那一场仗打了三天三夜,八千守军对十万戎狄,没有粮草,没有后援,雪落下来的时候混着血,把雁门关的城墙染成了暗红色,沈砚左肩中了一箭,还挥着刀冲在最前面,他手里的长刀砍卷了刃,战甲上的血结了冰,所有人都杀红了眼,直到最后戎狄的大旗倒在雪地里,残兵往北边溃逃的时候,天边刚巧出了太阳。
沈砚站在尸山血海里拔下肩上的箭,对着剩下的三千多弟兄站在他身后,没人后退一步,往京城的方向磕了个头。
林嵩还在宫里做着逼宫登基的美梦,他算准了沈砚必死在雁门关,直到沈砚带着三千轻骑破了京城的城门,他才反应过来,自己权倾朝野铺了十年的网,就这么被一群从死人堆里爬出来的兵,硬生生撕了个粉碎。
金銮殿上,林嵩指着沈砚,脸色惨白,还在喊“我是当朝丞相,我权倾朝野,你敢动我?” 沈砚把他通敌的书信和布防图扔在他面前,笑了一声:“权倾朝野又如何?你卖了这天下的人,就该有被天下人逆战的一天。” 后来新帝登基,要封沈砚为镇国公,要把 half 的军权都交到他手里,他却辞了官,回了雁门关,有人问他难道不想做那权倾朝野的位置,他站在雁门关的城墙上看着北边的风沙,说我逆战一场,不是为了权,是为了这天下的老百姓,能安安稳稳吃一口热饭。

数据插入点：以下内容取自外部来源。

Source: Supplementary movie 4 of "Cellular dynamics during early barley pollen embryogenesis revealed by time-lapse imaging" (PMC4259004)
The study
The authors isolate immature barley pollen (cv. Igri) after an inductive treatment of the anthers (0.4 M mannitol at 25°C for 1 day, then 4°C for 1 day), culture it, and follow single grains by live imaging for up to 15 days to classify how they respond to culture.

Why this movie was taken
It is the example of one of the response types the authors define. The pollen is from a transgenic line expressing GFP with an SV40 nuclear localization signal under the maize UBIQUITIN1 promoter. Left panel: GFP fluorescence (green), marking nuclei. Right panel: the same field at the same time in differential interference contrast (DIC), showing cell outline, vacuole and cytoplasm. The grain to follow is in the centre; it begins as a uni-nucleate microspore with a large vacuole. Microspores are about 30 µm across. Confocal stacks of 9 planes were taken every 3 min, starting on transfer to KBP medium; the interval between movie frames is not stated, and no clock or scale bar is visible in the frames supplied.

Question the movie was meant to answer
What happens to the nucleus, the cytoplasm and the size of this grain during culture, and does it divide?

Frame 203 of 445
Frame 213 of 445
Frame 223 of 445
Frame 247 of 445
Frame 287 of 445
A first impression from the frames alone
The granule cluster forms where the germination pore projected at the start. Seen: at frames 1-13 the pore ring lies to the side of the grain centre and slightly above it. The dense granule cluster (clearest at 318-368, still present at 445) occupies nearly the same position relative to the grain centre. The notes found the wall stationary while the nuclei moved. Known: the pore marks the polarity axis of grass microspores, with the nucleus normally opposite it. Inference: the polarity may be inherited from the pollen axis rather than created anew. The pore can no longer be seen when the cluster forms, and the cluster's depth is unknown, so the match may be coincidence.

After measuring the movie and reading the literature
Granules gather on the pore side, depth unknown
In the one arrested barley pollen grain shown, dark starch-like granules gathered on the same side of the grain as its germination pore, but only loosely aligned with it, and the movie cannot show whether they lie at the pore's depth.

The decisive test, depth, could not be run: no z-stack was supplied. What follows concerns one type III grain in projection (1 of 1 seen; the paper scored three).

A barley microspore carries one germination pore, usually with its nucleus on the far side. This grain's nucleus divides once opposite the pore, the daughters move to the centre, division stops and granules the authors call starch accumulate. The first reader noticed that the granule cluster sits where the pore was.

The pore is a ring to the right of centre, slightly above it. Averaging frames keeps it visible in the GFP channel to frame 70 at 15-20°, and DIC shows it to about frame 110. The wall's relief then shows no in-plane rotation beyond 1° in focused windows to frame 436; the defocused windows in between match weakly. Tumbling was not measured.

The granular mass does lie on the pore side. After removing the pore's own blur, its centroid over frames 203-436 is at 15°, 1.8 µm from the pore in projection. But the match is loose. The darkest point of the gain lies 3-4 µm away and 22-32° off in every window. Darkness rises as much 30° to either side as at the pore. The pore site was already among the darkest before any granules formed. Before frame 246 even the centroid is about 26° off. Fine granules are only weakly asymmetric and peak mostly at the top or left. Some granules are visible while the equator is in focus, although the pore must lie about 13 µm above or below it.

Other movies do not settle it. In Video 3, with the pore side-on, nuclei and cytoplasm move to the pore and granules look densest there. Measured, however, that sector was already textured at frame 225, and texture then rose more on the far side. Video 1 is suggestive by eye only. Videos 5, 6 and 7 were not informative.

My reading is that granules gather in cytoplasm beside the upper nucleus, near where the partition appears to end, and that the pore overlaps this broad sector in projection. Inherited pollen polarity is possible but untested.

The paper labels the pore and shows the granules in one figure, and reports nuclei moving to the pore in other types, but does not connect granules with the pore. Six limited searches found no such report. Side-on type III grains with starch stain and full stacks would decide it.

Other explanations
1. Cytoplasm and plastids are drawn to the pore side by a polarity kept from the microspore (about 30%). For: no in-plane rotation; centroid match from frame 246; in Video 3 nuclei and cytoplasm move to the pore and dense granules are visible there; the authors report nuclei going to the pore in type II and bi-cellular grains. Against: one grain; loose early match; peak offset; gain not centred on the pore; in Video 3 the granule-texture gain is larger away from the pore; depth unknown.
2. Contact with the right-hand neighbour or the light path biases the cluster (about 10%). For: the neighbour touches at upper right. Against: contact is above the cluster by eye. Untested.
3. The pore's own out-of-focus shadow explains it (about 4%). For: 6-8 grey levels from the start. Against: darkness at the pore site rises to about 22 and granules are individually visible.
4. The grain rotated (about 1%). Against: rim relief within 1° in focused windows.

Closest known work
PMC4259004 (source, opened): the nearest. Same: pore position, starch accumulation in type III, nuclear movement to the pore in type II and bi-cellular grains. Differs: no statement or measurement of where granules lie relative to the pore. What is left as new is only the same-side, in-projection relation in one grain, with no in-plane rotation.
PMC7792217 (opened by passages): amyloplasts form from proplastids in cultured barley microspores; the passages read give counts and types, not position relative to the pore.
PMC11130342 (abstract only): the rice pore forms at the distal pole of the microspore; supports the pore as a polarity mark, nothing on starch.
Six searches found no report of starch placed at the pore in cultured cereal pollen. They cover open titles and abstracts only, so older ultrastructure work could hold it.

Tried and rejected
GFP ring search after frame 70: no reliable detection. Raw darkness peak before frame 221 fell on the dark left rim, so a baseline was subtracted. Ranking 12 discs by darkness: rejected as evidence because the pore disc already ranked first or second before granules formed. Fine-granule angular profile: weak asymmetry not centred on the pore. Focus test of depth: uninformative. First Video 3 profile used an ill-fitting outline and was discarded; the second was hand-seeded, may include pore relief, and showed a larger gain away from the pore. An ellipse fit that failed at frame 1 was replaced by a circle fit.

后世谈起这段旧事,总说那权倾朝野的林相算尽机关,却没算过人心向背,没算过那点不肯折的脊梁,能凭一场孤勇逆战,掀翻他铺了十年的权柄。 原来所谓权倾朝野,从来都不是不可撼动的天,只要还有人敢站出来逆战,那看似坚不可摧的权柄,不过是踏过去,就成了尘埃。